A nondescript pile of amphorae lying in eighteen metres of water to the west of the Giens Archipelago would become a reference site for underwater archaeology, as much for its artefacts of scientific interest as for the methods employed to excavate it.

An impressive cargo

From the day it was discovered in 1967, the wreck was vulnerable to looting. André Tchernia scheduled two dives which reported the presence of a large archaeological deposit under the meadows of Neptune grass (posidonia oceanica). Excavations brought to light 6,000 Roman wine amphorae of type Dressel 1B loaded in staggered rows.
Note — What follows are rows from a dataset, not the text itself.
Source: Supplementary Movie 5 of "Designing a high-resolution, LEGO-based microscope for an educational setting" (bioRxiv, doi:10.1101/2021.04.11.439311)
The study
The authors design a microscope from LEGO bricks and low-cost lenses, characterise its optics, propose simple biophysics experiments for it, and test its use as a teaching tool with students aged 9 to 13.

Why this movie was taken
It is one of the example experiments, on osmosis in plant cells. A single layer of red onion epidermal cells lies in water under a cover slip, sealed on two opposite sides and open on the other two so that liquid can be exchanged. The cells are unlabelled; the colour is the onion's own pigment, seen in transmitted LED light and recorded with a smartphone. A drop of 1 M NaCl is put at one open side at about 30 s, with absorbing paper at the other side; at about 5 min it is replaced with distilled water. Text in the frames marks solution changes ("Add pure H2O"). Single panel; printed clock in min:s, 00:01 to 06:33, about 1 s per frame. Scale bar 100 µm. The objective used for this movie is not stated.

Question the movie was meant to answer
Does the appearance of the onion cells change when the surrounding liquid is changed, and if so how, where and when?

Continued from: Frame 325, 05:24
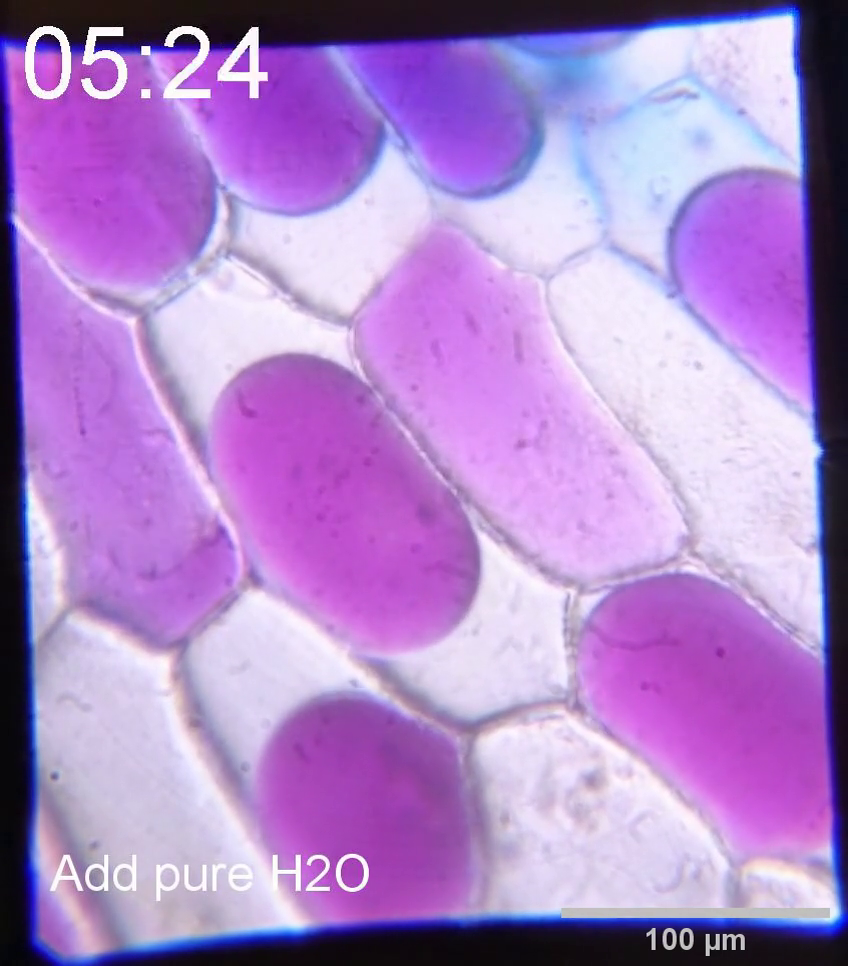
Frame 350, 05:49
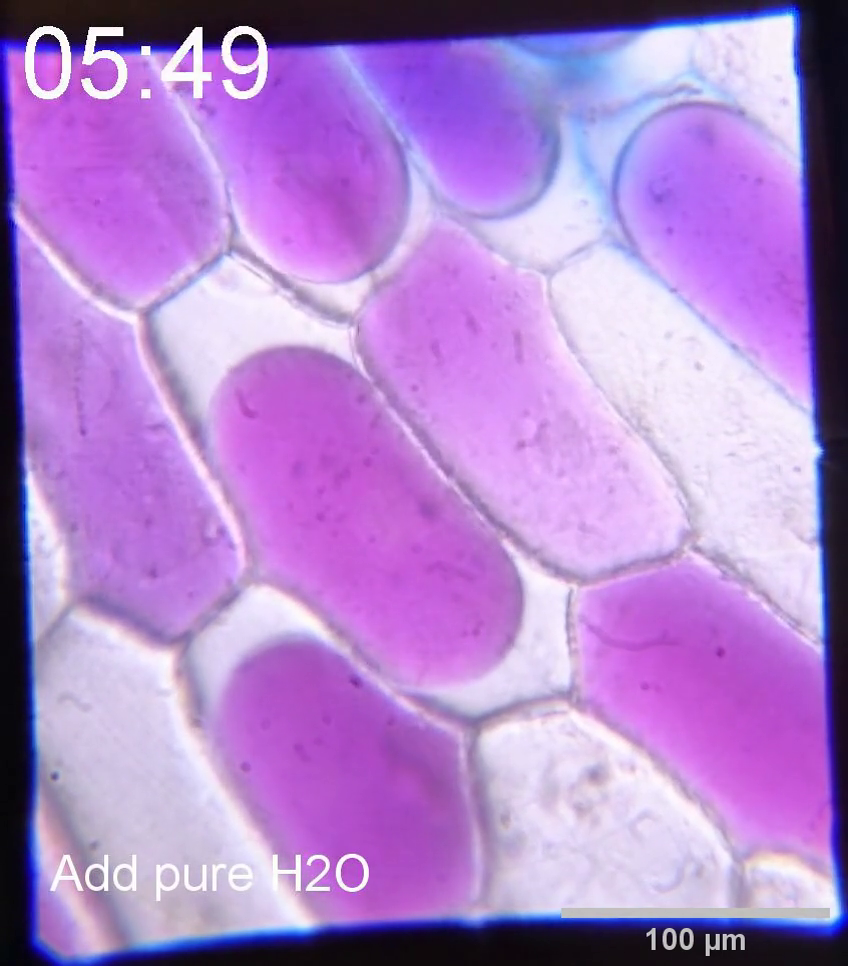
The surviving protoplasts keep taking up water through intact membranes, and the first have refilled their cells. The lower-right and uppermost-left protoplasts fit their visible wall corners again, from about 05:32 and 05:45. Their walls can now resist swelling, so turgor may be returning, though pressure itself is not visible.

The long central protoplast, whose two ends are both visible, lengthens gradually by about 20 µm. Its side walls confine it, so added volume goes mainly into the open ends. Its sap looks somewhat paler, consistent with dilution. The lowest protoplast advances about 20 µm, and the one at the right edge about 30 µm; with their far ends hidden, sliding may contribute. The protoplast between the two upper coloured cells reverses its retreat and advances about 25 µm, mostly after 05:32, so that retreat was not lasting loss of volume.

No further cell shows an abrupt rupture. In the strongly pigmented failed cell, the dark corner patch fades as released anthocyanin evens out. In the small central cell, pale wall to wall, a granular patch roughly 25 µm across becomes visible from about 05:33. It is probably coagulating cytoplasm, perhaps around the nucleus, which would fit death rather than recovery; no nuclear marker is present to identify it.

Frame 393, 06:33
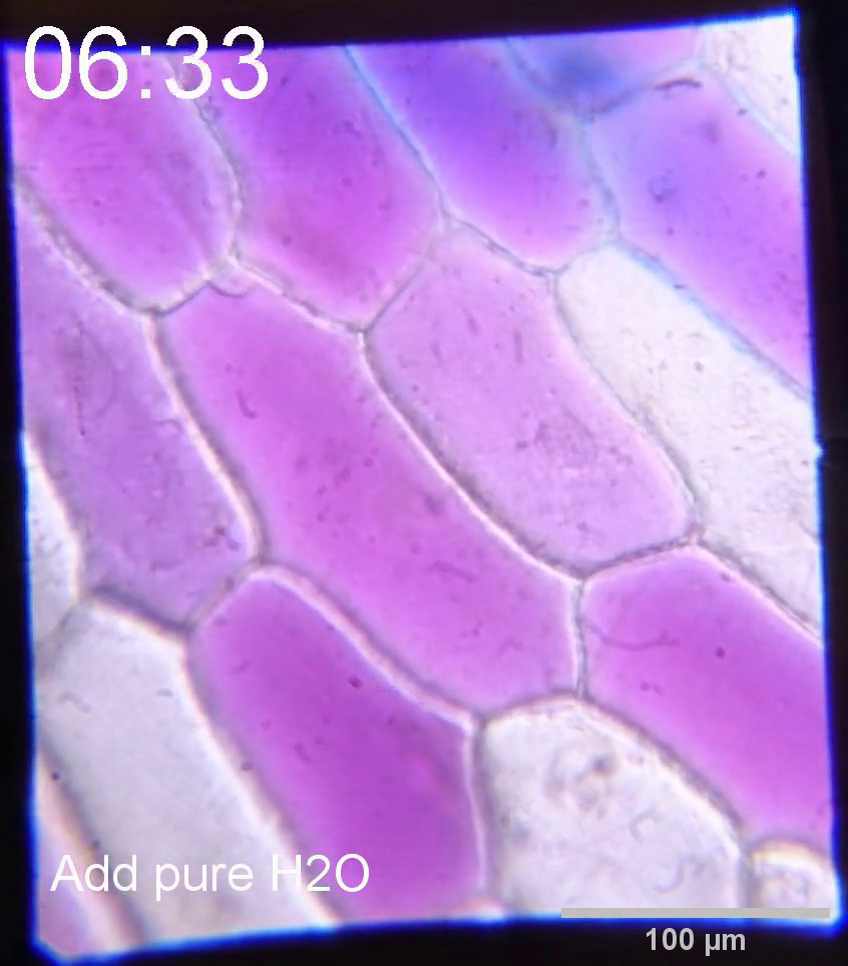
The surviving protoplasts finish deplasmolysis, refilling their cells one after another as water keeps entering through intact membranes. The right-edge and lowest protoplasts regain their wall corners by about 06:03, and the two upper coloured cells beside the failed small one by about 06:10. The long central protoplast is slowest: its lower end meets the wall by about 06:18, and its upper end, the last free surface, broadens into the corners by about 06:30. Its sap pales gradually while staying uniform, which fits dilution rather than rupture. The small rounded body it left at that upper corner when its tether gave way is still there and dents the refilled protoplast, so this shed material has not visibly been taken back in.

Walls can again resist swelling, so turgor is probably rebuilding, although junction shifts of a few micrometres could equally be drift.

Recovery is not complete for the tissue. The two failed cells also look full, but the granular patch in the small one sharpens, and both hold paler, bluer-toned pigment than at the start, more so than their surviving neighbours. Anthocyanin mixed with less acidic contents could do this. Slow escape through walls or membrane remnants may keep it there. Plasmolysis was therefore reversible where membranes survived, and a filled cell alone does not prove survival.

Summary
Each pigmented onion cell holds a vacuole inside a membrane-bound protoplast and a stiff wall. Water crosses the membranes toward the more concentrated side, while anthocyanin stays in the sap and shows the vacuole's outline. At 00:01 the protoplasts filled their walls. After salt was added at about 00:30, the first probable detachment came at 01:05–02:11, and plasmolysis was clear and widespread by 02:50. Wall adhesion first held protoplasts in concave shapes (04:03). From 04:14 to 04:28 attachments gave way cell after cell and the protoplasts rounded up; this fast retreat of their ends was mostly shape change, and thickening bodies can account for much of the deeper pigment.

The central protoplasts were smallest at about 04:22–04:24 and already enlarging by 04:28; the water caption appeared at 04:30, and swelling was plain by 04:43. Most protoplasts refilled their walls between about 05:32 and 06:33, with pigment paling as sap was diluted. Two cells failed instead: the strongly pigmented cell from about 04:54 and the small central cell at about 05:01–05:06. Their pigment spread abruptly, probably through torn membranes. Cells that were colourless at the start showed no clear response.

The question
Yes: the cells' appearance changes with the surrounding liquid, and the movie shows this clearly. Salt pulls the pigmented protoplasts off their walls, corners first, while the walls largely keep their shape (compare 00:01, 02:50 and 04:03). Water reverses this in the surviving cells (04:43 to 06:33).

The timing is only partly answered. Visible separation lags the salt by roughly 35–110 s, but salt arrival at each cell is unknown. The sudden change at 04:14–04:28 could reflect attachments yielding, a new front of liquid or faster playback, and the movie cannot separate these. Swelling starts before the water caption, which itself precedes the stated 5 min, so captions and clock are doubtful guides to rates. Without a non-ionic osmolyte, the movie cannot separate osmosis from salt-specific effects.

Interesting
Two cells fail during swelling, not shrinkage. Too little membrane area may remain after plasmolysis when water rushes back. I am fairly confident of rupture, less of its cause. Membrane and tonoplast markers, with slow versus sudden dilution, would test it.

The small central cell, held at two corners, appears to pinch off a pigmented subprotoplast at 04:18–04:21, which fades to a trace by about 04:50; the parent fails some 10 s later. But the long central cell also leaves a rounded body at its corner, still present at 06:33, and survives, while the strongly pigmented cell fails with no such body seen. Shedding membrane therefore does not by itself predict rupture. How much area each cell lost might; tracking it in many cells would test this.

The failed cells keep pigment wall to wall at 06:33, but both end paler and bluer in tone, and a granular patch about 25 µm across appears in the small one from about 05:33. Anthocyanin may have mixed with less acidic cytoplasm and be escaping slowly, making a dead cell look recovered. I am fairly sure they are dead, unsure about pH and about whether the patch is nucleus or coagulated cytoplasm. Fluorescein diacetate, a DNA stain and colour-calibrated spectra would test these.

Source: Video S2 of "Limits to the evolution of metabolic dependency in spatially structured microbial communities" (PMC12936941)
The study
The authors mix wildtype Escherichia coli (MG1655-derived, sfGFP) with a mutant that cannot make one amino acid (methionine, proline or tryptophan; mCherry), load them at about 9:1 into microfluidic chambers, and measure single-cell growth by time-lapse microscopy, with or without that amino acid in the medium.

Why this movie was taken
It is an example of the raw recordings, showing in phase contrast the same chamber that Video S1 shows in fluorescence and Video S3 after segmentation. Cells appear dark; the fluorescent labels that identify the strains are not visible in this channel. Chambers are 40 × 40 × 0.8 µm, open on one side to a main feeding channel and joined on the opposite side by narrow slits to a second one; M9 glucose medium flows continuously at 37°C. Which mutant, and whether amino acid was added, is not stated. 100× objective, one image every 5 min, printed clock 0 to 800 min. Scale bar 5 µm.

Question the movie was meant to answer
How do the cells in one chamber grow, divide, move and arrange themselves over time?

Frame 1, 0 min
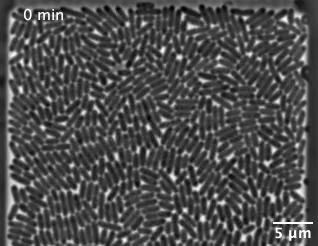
The chamber holds a living monolayer of *E. coli*, packed wall to wall, because a 0.8 µm ceiling leaves room for only one layer of rods. Each cell takes up glucose and salts, elongates along its side walls at nearly constant width, and divides across its middle. In a filled chamber, every new cell length must push neighbours aside, so growth drives movement and surplus cells leave through the open side into the flow.

Wildtype cells make all their amino acids; the mutant must import one, either from the medium or from what wildtype neighbours release. In other dense communities, uptake keeps such exchange within a few cell lengths, so a mutant's growth may depend on who sits beside it. Phase contrast cannot tell the strains apart, so this movie mainly reports growth, division and rearrangement.

At the start the population is already confluent. Most rods are about 2–3 µm long, as expected for moderate growth in minimal glucose, and I see no obvious filaments. Neighbours lie side by side in small rafts, probably built by growth and crowding, but the rafts point in different directions and leave small gaps where they meet. Cells continue past the cropped lower edge, probably toward the open side. One frame cannot show growth rate or flow.

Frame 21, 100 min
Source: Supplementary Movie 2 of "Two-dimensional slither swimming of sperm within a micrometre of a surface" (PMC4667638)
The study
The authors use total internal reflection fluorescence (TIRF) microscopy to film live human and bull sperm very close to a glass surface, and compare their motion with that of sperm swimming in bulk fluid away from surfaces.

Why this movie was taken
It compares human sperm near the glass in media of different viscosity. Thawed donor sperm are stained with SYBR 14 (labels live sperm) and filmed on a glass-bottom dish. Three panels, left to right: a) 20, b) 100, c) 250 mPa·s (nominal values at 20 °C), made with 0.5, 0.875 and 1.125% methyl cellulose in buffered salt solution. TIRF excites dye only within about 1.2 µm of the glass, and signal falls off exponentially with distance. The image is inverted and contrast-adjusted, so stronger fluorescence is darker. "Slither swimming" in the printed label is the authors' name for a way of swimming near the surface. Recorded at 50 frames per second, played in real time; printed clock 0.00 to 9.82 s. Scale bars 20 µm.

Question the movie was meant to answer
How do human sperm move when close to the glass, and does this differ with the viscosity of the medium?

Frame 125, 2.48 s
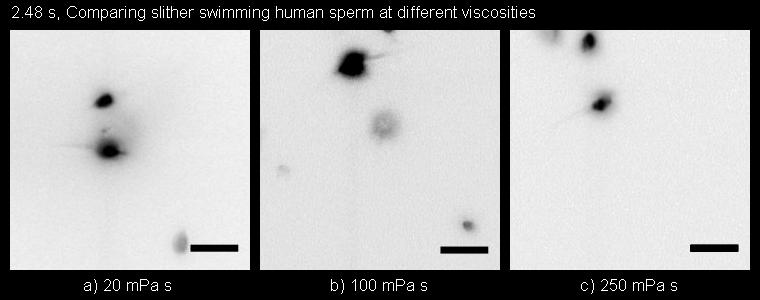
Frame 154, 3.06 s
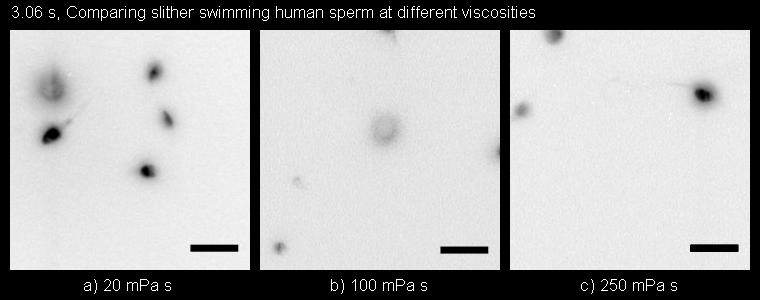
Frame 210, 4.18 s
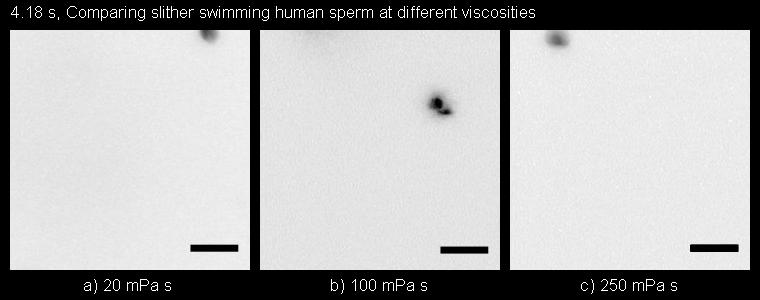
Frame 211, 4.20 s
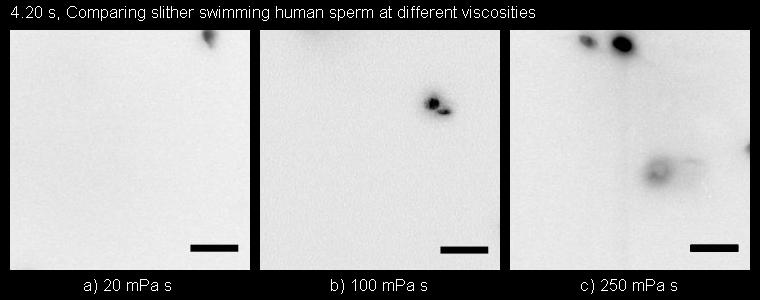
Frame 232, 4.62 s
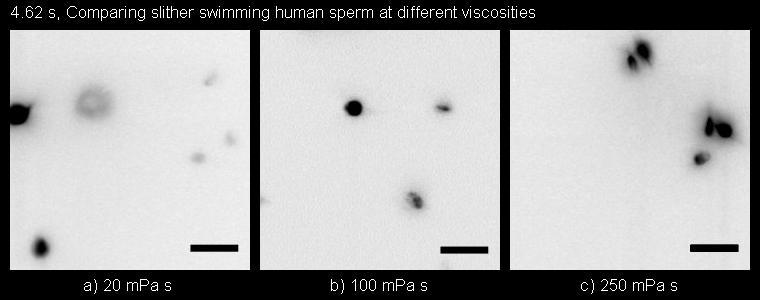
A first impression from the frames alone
Much of the flagellum, not just the head, lies close to the surface while the cell advances. A line nearly 40 µm long trails the head at frame 154 while the cell moves at about 73 µm/s, so it cannot be the midpiece alone. Shorter tail lines also appear at 20 mPa·s. A helical or conical beat should carry parts of the tail out of the thin excitation layer. Inference: the beat is flattened against the glass, a two-dimensional mode distinct from three-dimensional bulk swimming and probably steadier in thick medium.

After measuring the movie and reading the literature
Sperm tail near glass: seen only in parts
In thick fluid one human sperm crossing the glass shows a tail line, but only its first 12 to 27 µm is continuous while a separate far piece appears for a quarter of a second, so the clip does not itself show a tail lying wholly flat, and flat swimming is already the paper's headline claim.

The reader saw a human sperm in the 250 mPa·s panel with a tail line nearly 40 µm long and proposed a beat flattened against the glass. The speed is right, 72.8 µm/s. The line is real, but not one continuous 40 µm line. In 46 of 46 frames, the part joined to the head ends 12-27 µm behind the head centre. The rest is a separate piece, seen in frames 153-164 and then gone. It falls from 35 to 55 µm behind the head while hardly moving over the glass in frames 157-164. This is one event in one cell. A second cell in that panel shows a longer curved line, about 30 µm, by eye, which speaks for more continuous contact.

No test here gives the tail's height, so the cause is inferred. The likeliest reading, about even odds, is a largely flattened beat with leftover out-of-plane bending. Motion blur was tested. A blurred tail should keep its summed signal, yet the gap holds none (-2.6 ± 3.0 units, against 31.3 ± 2.5 for the distal piece), and an artificial blurred line of that strength was recovered. The gap baseline is slightly negative in the wider strip, so this weakens blur without excluding it. Against my reading, the piece is slow: at the paper's roughly 15 Hz head beat (Fig. 5h) it would span several beats. A stray tail or debris therefore keeps about 20%.

A caution applies to visibility as evidence. In human Movie 4, the one head I quantified spreads to a half-width of about 12 µm and still carries roughly half of its sharp-state signal, where a 549 nm layer should leave almost none. Leaky or scattered light is inferred; display contrast and clipping are caveats. At 20 mPa·s one cell goes in and out of focus with its tail sharp while its head is defocused.

The main idea is the source paper's title and abstract, with a continuous tail line and planar beating in its text and schematics. Its identified whole-tail sequences are bull; human Fig. 5 measures heads only, and the human panel of Fig. 6 shows heads. Later holography found that human sperm near a boundary keep a non-planar beat, and discussed the source claim.

I class this as already in the source paper. What remains is a modest caveat: the focal human cell shows steady proximal and brief distal visibility, not full-length confinement. Tail-membrane dye with 3D imaging at each viscosity would settle it.

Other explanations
1. The segment is another cell's tail dipping down, or debris (about 20%). For: nearly still on the glass in frames 157-164; no continuous link to the head; too slow for a 15 Hz bend. Against: in frames 153-157 it moves and curves in line with the tail, vanishes within 0.24 s, and 55 µm fits one human cell (established knowledge).
2. Fully planar beat, whole tail in the layer, gap from 20 ms motion blur (about 15%). For: the tail is faint. Against: the integration and injection test found no blurred signal in the gap. Blur wider than ±8 µm, or a shape leaving the strip, was not tested.
3. Ordinary 3D swimming near glass with brief contact, no flattened mode in this cell (about 10%). For: at 20 mPa·s, 1 cell changes from sharp head to an 11-12 µm disc and back in frames 372-387, its tail sharp while the head is defocused at 379. Against: in the 250 mPa·s cell the head never becomes a disc and the proximal line persists in all 46 frames.
4. Camera streak or head scatter (under 5%). Against: the line curves, reorients and moves with the cell; readout smear is vertical.

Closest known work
Nearest opened: PMC4667638 (source, opened): same claim, same movie; claims a continuous full-length line, while this one human cell shows it in pieces.
PMC8249298 (passages opened): holography near a boundary; human sperm keep a non-planar beat with travelling torsion waves, and the authors, citing the source, say surface interactions do not make their human sperm swim in a plane. Same: out-of-plane bending near glass. Differs: no TIRF; whether high viscosity was tested was not seen in the passages read.
PMC8387022 (passages opened): viscosity and viscoelasticity suppress rolling in bovine sperm. Different species and method.
PMC6023239 (search summary only): z-excursions travel down the flagellum (mouse named).
Left as new: only the description of one detached distal segment in one human cell under high viscosity, cause untested.

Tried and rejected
Viscosity trend in tail length: a small excess at 12-20 µm for 250 mPa·s disappears beyond 20 µm; panels differ in contrast and halo, so no trend is claimed. Apparent tail at 40-57 µm, frames 137-150: a second head. Bull comparison beyond 20 µm: the null is polluted by neighbours and stuck debris, so the measure missed tails visible by eye and its null result does not count. Minimum-cost tracing, frames 454-470: negative values from background subtraction. Automatic clip cuts over-split the movie. Movie 4 centres in a check were approximate, remeasured in a check. Motion blur as the main cause of the gap: tested and weakened, not excluded.

These amphorae featured a very large number of stamps, impressed into the baked clay, which indicated that they were dispatched from the Plain of Fondi in the region of Lazio, south of Rome. Analysis of their contents revealed the presence of red wine, sometimes flavoured with bay leaves to please the Gauls, the cargo’s intended recipients.

1972-1982: The first exhaustive scientific excavation

The team (initially trained on the Planier 3 wreck) undertook a detailed analysis of the hull, which was 40 m long with a 9 m beam. Sunk some time between 75 and 60 BC, the boat resembled to an astonishing degree a vessel depicted on a third-century mosaic found in thermae at Thémétra, near Sousse in Tunisia. It was perhaps a myriophoroi, a large vessel of 450–500 tonnes displacement capable of carrying 10,000 amphorae.

" It is true to say that, in France, scientific underwater archaeology served its apprenticeship on the Planier 3 wreck. After that, Giens was its demonstration. In fact, I managed to achieve my goal of showing that we could undertake a large excavation as rigorously as most terrestrial ones, if not more so. " André Tchernia.